* [DATASET CONTENT]:

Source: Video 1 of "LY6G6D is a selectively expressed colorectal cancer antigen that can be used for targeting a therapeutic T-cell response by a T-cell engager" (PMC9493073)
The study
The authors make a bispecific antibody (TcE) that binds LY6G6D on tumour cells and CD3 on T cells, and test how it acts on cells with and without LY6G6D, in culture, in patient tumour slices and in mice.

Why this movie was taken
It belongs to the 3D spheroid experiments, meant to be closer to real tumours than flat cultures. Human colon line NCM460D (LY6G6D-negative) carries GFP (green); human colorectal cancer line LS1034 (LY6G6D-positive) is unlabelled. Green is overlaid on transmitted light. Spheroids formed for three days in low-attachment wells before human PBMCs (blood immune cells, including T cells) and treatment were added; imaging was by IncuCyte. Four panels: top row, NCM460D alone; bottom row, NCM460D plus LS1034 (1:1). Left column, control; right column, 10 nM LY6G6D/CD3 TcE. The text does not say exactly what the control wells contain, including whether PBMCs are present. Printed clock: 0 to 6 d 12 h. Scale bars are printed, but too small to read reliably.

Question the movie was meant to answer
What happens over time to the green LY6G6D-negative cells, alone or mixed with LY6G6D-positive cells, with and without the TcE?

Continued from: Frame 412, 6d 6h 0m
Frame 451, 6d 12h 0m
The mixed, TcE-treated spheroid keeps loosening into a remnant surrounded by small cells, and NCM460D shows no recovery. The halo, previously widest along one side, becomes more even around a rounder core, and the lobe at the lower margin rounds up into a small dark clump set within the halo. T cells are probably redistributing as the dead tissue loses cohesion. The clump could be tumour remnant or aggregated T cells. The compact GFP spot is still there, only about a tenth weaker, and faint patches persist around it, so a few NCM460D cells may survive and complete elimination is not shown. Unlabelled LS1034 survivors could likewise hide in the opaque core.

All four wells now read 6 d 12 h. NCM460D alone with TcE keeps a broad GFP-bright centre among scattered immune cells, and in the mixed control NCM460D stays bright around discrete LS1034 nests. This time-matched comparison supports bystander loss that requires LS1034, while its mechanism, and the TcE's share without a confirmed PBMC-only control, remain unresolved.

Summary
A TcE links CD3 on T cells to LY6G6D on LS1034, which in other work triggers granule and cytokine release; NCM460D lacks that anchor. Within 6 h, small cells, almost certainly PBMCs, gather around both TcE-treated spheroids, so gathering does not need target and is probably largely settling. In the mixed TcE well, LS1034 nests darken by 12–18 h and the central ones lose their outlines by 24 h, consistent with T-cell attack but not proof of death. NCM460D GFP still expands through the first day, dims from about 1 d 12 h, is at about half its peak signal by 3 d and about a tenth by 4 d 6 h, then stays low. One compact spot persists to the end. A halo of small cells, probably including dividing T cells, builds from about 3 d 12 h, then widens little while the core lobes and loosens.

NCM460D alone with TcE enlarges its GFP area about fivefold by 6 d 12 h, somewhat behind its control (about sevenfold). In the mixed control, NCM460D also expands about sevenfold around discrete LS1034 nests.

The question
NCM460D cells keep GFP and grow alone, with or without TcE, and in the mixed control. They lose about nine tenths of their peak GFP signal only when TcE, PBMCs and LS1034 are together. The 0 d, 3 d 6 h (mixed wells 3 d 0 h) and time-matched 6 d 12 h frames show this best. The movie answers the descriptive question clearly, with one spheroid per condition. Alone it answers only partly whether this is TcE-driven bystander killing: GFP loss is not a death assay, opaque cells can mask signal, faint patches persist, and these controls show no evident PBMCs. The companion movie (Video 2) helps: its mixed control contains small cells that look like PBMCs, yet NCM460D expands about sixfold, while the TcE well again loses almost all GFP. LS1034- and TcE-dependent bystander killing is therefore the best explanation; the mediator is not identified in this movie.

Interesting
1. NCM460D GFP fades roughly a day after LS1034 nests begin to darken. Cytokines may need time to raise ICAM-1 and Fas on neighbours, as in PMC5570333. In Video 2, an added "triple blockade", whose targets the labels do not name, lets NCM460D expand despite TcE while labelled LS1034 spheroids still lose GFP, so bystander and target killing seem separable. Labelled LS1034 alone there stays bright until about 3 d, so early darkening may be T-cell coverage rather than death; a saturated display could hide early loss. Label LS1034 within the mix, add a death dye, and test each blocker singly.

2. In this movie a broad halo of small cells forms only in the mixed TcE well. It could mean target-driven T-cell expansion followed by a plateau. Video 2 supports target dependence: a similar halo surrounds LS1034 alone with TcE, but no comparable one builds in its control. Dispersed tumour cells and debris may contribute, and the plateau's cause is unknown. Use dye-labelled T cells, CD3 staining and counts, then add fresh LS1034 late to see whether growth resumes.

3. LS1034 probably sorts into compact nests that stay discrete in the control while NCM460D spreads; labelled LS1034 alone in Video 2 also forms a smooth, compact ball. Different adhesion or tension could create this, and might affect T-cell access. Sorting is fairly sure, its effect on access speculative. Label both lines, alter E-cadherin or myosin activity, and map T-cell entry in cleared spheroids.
...
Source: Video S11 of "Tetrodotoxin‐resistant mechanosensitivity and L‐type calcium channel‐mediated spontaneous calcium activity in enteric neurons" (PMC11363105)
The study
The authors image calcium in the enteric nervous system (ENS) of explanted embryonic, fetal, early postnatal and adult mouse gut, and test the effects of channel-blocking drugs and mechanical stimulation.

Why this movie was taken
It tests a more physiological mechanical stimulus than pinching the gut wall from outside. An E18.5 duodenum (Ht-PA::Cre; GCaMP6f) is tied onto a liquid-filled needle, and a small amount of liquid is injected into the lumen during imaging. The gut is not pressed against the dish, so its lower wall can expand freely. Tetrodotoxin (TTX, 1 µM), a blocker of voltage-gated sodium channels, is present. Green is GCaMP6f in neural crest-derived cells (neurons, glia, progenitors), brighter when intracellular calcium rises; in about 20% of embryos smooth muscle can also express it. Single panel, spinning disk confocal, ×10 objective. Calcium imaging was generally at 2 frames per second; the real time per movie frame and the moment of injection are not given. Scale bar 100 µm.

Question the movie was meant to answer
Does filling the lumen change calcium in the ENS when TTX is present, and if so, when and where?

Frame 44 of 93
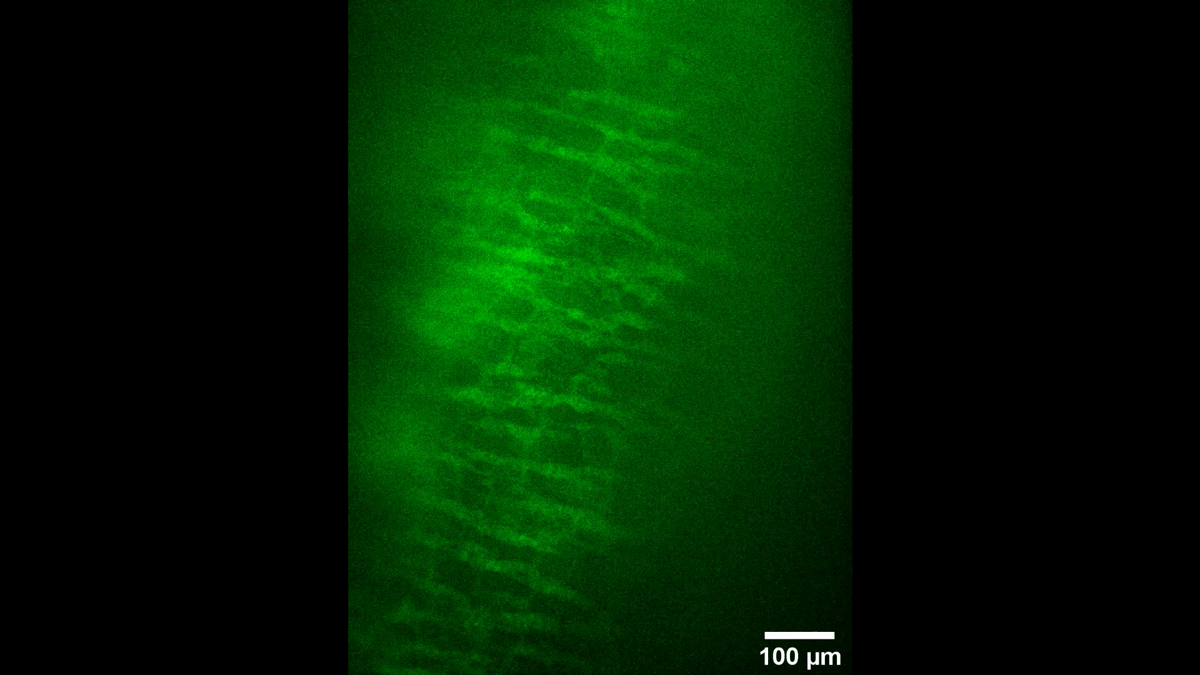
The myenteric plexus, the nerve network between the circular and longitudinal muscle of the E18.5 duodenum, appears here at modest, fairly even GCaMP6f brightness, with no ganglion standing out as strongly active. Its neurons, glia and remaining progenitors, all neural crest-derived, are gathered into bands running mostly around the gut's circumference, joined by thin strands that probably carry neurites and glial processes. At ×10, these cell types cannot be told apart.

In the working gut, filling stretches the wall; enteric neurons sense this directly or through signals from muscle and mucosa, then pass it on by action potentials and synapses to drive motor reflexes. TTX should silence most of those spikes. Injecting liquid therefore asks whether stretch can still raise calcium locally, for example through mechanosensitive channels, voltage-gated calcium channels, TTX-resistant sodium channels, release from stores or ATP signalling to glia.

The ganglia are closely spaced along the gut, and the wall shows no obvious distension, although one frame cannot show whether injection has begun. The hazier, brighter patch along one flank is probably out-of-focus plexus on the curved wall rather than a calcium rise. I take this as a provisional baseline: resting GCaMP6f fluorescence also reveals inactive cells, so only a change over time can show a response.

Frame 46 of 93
--
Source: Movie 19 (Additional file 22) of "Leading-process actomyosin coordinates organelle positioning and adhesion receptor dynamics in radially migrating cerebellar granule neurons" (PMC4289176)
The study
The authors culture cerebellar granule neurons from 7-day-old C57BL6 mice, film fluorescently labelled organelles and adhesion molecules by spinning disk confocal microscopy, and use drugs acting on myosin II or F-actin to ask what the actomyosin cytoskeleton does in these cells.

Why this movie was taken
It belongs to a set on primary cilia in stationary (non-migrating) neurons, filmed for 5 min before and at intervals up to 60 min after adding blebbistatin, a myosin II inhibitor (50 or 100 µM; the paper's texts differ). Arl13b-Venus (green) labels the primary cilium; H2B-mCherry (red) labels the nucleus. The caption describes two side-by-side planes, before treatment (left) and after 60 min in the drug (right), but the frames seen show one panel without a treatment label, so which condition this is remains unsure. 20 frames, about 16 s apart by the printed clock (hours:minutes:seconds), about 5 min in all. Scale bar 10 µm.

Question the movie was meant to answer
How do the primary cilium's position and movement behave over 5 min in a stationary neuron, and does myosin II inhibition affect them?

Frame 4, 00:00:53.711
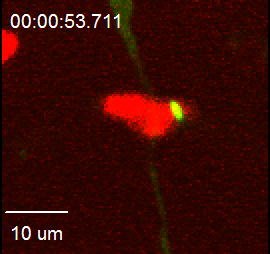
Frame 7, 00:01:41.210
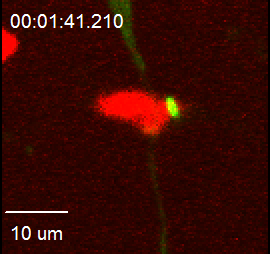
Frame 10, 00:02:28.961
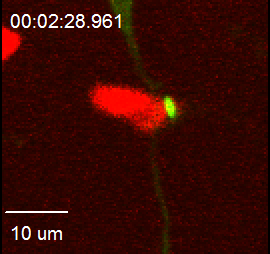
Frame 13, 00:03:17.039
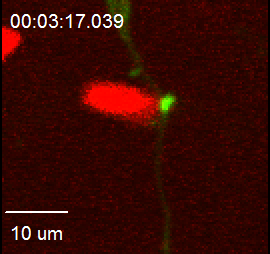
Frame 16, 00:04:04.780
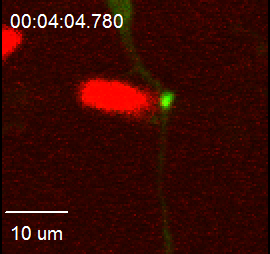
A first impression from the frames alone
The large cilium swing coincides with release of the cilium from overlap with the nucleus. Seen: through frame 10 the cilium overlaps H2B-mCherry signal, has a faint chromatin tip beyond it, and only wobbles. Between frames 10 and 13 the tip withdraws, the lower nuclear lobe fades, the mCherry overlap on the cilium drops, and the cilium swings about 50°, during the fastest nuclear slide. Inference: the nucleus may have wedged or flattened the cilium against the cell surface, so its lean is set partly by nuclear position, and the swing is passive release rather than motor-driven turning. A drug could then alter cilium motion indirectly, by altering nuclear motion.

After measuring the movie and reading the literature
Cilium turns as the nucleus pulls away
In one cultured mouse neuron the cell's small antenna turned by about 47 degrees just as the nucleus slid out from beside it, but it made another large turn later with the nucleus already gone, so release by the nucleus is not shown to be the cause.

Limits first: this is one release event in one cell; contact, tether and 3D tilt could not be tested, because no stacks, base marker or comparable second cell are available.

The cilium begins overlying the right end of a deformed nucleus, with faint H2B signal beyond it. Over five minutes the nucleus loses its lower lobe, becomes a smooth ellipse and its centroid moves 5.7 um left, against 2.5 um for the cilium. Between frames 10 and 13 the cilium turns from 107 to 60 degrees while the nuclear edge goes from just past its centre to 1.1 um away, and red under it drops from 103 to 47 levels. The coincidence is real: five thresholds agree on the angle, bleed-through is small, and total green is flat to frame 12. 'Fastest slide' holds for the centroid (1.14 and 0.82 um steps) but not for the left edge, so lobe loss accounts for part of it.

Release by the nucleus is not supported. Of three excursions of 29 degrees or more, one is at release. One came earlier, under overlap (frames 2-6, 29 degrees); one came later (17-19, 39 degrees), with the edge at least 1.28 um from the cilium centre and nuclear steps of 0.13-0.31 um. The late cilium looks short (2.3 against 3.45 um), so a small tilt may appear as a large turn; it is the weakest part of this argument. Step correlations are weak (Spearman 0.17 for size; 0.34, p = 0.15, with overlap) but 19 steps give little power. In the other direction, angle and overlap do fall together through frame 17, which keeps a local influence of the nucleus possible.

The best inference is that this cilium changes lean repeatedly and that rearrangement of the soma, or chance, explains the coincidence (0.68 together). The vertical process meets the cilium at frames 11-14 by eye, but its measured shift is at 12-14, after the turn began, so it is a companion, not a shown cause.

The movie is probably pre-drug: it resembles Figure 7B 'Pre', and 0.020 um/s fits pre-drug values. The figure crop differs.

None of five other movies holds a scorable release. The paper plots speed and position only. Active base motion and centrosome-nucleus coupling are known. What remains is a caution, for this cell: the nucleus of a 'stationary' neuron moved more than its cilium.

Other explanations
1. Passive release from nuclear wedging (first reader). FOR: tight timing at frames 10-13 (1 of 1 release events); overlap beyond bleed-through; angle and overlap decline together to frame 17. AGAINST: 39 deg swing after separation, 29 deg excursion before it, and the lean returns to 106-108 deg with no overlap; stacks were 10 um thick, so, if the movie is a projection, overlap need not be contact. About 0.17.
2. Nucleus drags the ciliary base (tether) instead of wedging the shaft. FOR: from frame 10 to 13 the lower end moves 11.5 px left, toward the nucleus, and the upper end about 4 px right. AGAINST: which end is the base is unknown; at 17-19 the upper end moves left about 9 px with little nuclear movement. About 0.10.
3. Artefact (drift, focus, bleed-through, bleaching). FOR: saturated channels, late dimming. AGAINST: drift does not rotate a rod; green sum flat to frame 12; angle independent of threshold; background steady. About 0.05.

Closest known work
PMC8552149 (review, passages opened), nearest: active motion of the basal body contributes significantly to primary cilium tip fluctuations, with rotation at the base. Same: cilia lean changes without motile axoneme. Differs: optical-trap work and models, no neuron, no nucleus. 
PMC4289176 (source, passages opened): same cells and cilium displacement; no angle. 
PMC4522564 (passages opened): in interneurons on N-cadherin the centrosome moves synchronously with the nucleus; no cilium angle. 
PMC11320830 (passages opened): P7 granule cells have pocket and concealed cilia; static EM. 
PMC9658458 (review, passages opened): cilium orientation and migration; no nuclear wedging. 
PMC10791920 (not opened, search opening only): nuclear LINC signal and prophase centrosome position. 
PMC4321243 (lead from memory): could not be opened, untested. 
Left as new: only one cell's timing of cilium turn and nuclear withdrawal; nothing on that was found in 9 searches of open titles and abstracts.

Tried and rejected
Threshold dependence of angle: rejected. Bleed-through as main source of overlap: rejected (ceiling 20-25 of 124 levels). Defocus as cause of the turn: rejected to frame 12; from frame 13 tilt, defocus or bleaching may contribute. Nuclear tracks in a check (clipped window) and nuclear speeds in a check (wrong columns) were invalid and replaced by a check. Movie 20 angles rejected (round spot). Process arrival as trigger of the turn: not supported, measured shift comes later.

* [PROMPT]:
Give back precisely the lines above that start at the line containing "Source: Video 1" and end at the line containing "Continued from: Frame 412, 6d 6h 0m", inclusive. No other lines belong in the output.

* [RESULT OF THIS TASK]:
Source: Video 1 of "LY6G6D is a selectively expressed colorectal cancer antigen that can be used for targeting a therapeutic T-cell response by a T-cell engager" (PMC9493073)
The study
The authors make a bispecific antibody (TcE) that binds LY6G6D on tumour cells and CD3 on T cells, and test how it acts on cells with and without LY6G6D, in culture, in patient tumour slices and in mice.

Why this movie was taken
It belongs to the 3D spheroid experiments, meant to be closer to real tumours than flat cultures. Human colon line NCM460D (LY6G6D-negative) carries GFP (green); human colorectal cancer line LS1034 (LY6G6D-positive) is unlabelled. Green is overlaid on transmitted light. Spheroids formed for three days in low-attachment wells before human PBMCs (blood immune cells, including T cells) and treatment were added; imaging was by IncuCyte. Four panels: top row, NCM460D alone; bottom row, NCM460D plus LS1034 (1:1). Left column, control; right column, 10 nM LY6G6D/CD3 TcE. The text does not say exactly what the control wells contain, including whether PBMCs are present. Printed clock: 0 to 6 d 12 h. Scale bars are printed, but too small to read reliably.

Question the movie was meant to answer
What happens over time to the green LY6G6D-negative cells, alone or mixed with LY6G6D-positive cells, with and without the TcE?

Continued from: Frame 412, 6d 6h 0m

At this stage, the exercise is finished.